Imagine a blue shirt with green pants, and you get the drift.
Kelsey's Hope, a coho fly pattern that evolved on Nick Didlick's vice over the past several seasons, may break all the rules of fashion - but it sure catches fish.
The pattern mixes blue and green bucktail streaked with a few strands of Mylar, tied in a thin profile over a silver tinsel body that's wrapped with monofilament, as protection from sharp teeth.
Dolly Varden and bull trout love this simple pattern, but they are relatively easy fish to fool.
Over several years we've tested it on the more challenging coho, running into the Fraser River, and it has consistantly out produced our other patterns.
Now we use it almost exclusively when fresh coho are in.
Fished on a downward cast with a slow, strip retrieve, it will draw surprisingly aggressive takes from coho.
Maybe they don't like the color clash.

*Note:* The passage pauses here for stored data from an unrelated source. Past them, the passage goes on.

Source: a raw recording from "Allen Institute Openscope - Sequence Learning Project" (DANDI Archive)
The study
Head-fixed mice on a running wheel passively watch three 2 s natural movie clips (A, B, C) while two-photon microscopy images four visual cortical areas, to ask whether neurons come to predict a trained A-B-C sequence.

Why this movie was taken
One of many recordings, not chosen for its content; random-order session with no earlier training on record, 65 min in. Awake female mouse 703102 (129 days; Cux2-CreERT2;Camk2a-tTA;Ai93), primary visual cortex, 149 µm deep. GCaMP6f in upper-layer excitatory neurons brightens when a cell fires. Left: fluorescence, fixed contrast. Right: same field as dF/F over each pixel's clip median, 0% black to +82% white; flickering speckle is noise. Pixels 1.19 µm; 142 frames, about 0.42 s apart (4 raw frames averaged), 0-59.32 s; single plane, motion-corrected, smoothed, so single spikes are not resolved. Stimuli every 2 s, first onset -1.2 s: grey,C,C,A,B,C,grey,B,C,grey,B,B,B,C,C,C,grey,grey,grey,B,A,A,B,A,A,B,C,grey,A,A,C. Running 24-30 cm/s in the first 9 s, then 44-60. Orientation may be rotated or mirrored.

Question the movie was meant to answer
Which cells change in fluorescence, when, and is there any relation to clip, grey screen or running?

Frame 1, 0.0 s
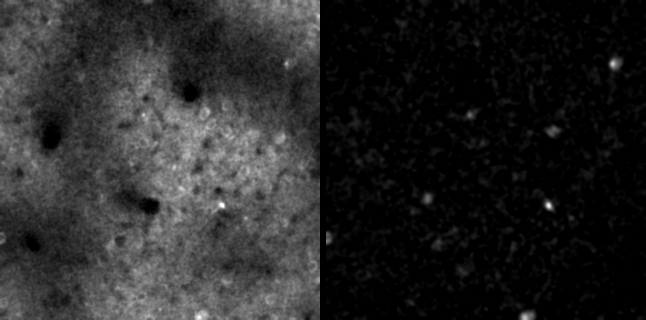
These are layer 2/3 pyramidal neurons of primary visual cortex, packed among their own dendrites and axons and threaded by blood vessels. GCaMP6f fills the cytoplasm but is largely kept out of the nucleus, so many somata appear as faint rings within a hazy glow of labelled neuropil, while vessels, which lack the indicator, leave dark oval gaps. When one of these neurons fires, calcium enters through voltage-gated channels, binds GCaMP6f and brightens the cell. The signal decays over hundreds of milliseconds, so it reports recent firing, not single spikes. In other work, these cells fire sparsely, each preferring particular visual features, and running often raises their gain. The experiment asks whether clips A, B and C recruit distinct cells; in this untrained, random-order session, no learned A-B-C prediction is expected.

The screen has now been grey for about 1.2 s and the mouse is running, yet the population is not silent. Roughly half a dozen sites stand above their own medians. The brightest is small and compact, possibly a soma cut off-centre or a dendrite; next come two soma-sized sites, one cut by a field edge and one in the dim tissue near another edge. Most neurons stay near baseline. The active few could reflect spontaneous or running-related firing, a response to grey, or residual calcium from an earlier clip; one frame cannot separate these.

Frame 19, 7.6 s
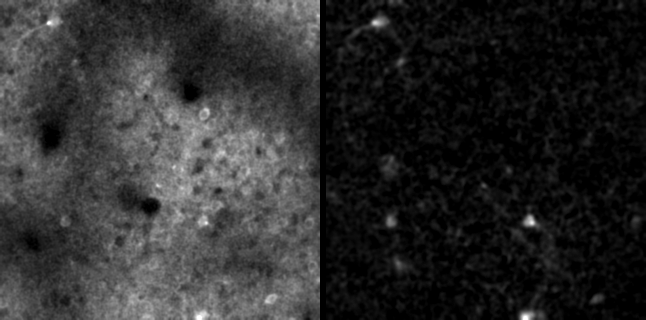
Firing passes from one small set of layer 2/3 neurons to another while most of the population stays near baseline, and some of it already repeats. As the first grey gives way to C, at 0.8 s, a neuron cut by the field edge flares from baseline and then fades over about 1 s. Late in that C, at 2.5 s, a soma beside a vessel flares strongly. It is quiet midway through the second C, then fires strongly again at 4.2–4.6 s, 1.4–1.8 s into the clip: the same passage. A soma at another edge peaks at 2.9 and 5.0 s, just after each C ends. Around the switch to A several cells brighten, including another perivascular soma and one near a field corner. The corner cell stays bright late into A, implying continued firing, while the perivascular one fades. In B, both are near baseline and new cells are active, one with calcium visible along a process, probably a dendrite.

This suits neurons tuned to passing movie features, though two trials could coincide by chance. One soma active in grey is bright again in B, so it is not clip-exclusive. Running stays at 24–30 cm/s, so speed alone poorly explains the turnover.

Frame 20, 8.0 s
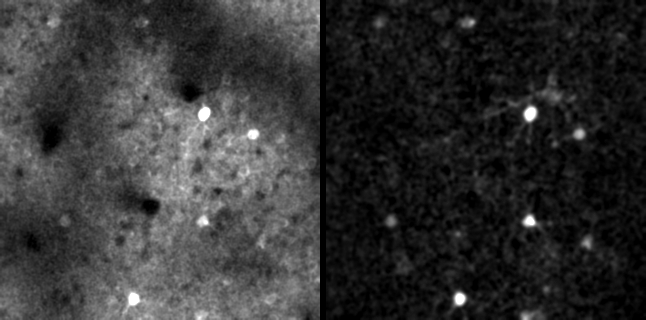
Midway through clip B, a different group of layer 2/3 neurons fires strongly within one 0.4 s step. A soma near a vessel, only a faint ring at 7.6 s, now saturates the display, as does a second soma near the field edge; a third, neighbouring the first, brightens more moderately. Such abrupt rises suggest short bursts rather than isolated spikes, though spike counts cannot be read here.

Thin processes also light up below the perivascular soma, probably its basal dendrites filled with calcium by back-propagating action potentials. The branched signal above it could be more of its arbor or another cell's.

One neuron already active at 7.6 s strengthens, while the cell with the bright process and another at the field edge fade, as expected once firing stops and GCaMP6f releases calcium. No new clip has started and running remains in its slower range, so changing content within B is a plausible driver, but spontaneous firing remains possible until B repeats.

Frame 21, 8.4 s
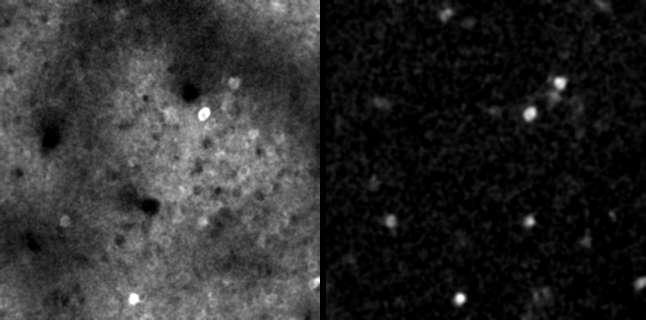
Late in the same B clip, firing moves on again. The perivascular soma is past its peak: it has dropped out of saturation in dF/F, and its indicator-poor nucleus shows again inside a bright cytoplasmic ring. Its fine basal dendrites have already sunk into the noise, probably because thin processes, with more membrane per volume, clear calcium faster than the soma, and because their weaker signal is lost sooner. The moderately active neighbour is back near baseline and the previously strengthening neuron has dimmed, so neither is likely to have kept firing strongly.

The soma near the field edge stays very bright, from either continued spiking or slow decay of a larger transient. Meanwhile a soma in the dim tissue about 50 µm from the perivascular one, and others at two field edges, brighten anew. The first sits beside the remaining hazy patch of the earlier branched signal, so some of that arbor may be its own. With clip identity and running range unchanged, the turnover still suits passing movie features, though spontaneous firing remains possible.

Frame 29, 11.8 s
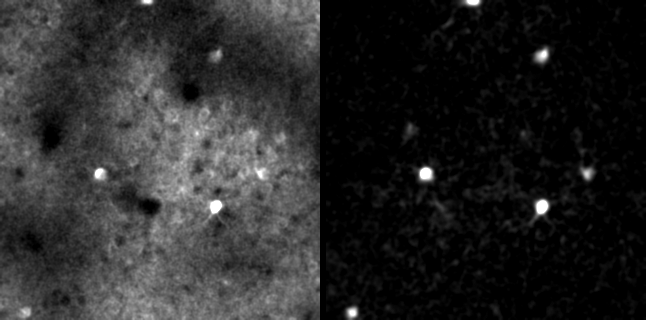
Layer 2/3 firing nearly stops, then restarts, partly in neurons seen before. The cells active late in B are fading as C begins at 8.8 s, when a compact site lights briefly, and by 9.7 s almost the whole field sits at baseline. Mid-C therefore drives few of these neurons. Running has about doubled around then without an immediate population-wide rise, so speed alone does not set activity here.

Late in C, two somata beside different vessels climb over two successive samples, suggesting sustained spiking. One is the cell that fired late in both earlier C clips; the other joined it in the second, so both look tuned to that passage. The edge soma that peaked just after the earlier C clips does so again at 10.9 s.

The strongest firing then comes during grey, which began at 10.8 s. The edge neuron that flared as the first grey ended fills a long process, probably a dendrite, while a cell in the dim tissue brightens. By 11.8 s, two weakly raised somata saturate, one showing basal dendrites, the other adjoining a late-C cell that has faded. The edge neuron stayed silent when C or A followed C, so the end of C alone does not trigger it; grey, faster running or spontaneous firing could. Moving clip content cannot directly drive it.

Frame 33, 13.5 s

Maybe it reminds them of anchovies or herring, or flying squid. Whatever it is, they will pursue the fly and take it solidly - often when other patterns are failing to draw a strike.
One day, fishing a rising tide on a tributary on the lower Fraser, we took half-a-dozen coho in almost as many casts, while three fly fishermen above us and three others below went without strikes.
In that instance, it was clear a fresh school of coho was moving up with the tide. But they were passing the flies both below and above us, and were striking only our offerings.
Comparisons in the field are always hard to make, because there are so many factors in play. It may be that the other fly fishermen weren't fishing at the right depth. Perhaps they were retrieving too fast, or too slow.
What we can say is that given a choice of flies presented by eight anglers, in a 100 yard stretch of water, the coho zeroed in on the blue and green patterns, disregarding everything else that was offered.
Sometimes when we get into a fresh run of fish holding in a run we'll try other flies - but we often find that Kelsey's Hope is the one that draws the most strikes - and often it is the only pattern that will work.
Fishing on the Pitt River last fall, we found a deep slot where a school of coho had come to rest. We knew they were there because they were rolling steadily, at the tailout, at the head of the run, and in the main pool.
We fished through it for 20 minutes without a take. Then we switched to Kelsey's Hope, and the first search through the pool brought a strike. For the next two hours, until darkness fell and we sensed the bears were about the prowl, we steadily took coho from the pool.
Often the success of a fly is directly related to the level of confidence you fish it with. After experiences like that - when other patterns draw a blank and then a pattern switch brings a series of strikes - it's easy to see why Kelsey's Hope has earned a top place in our fly box.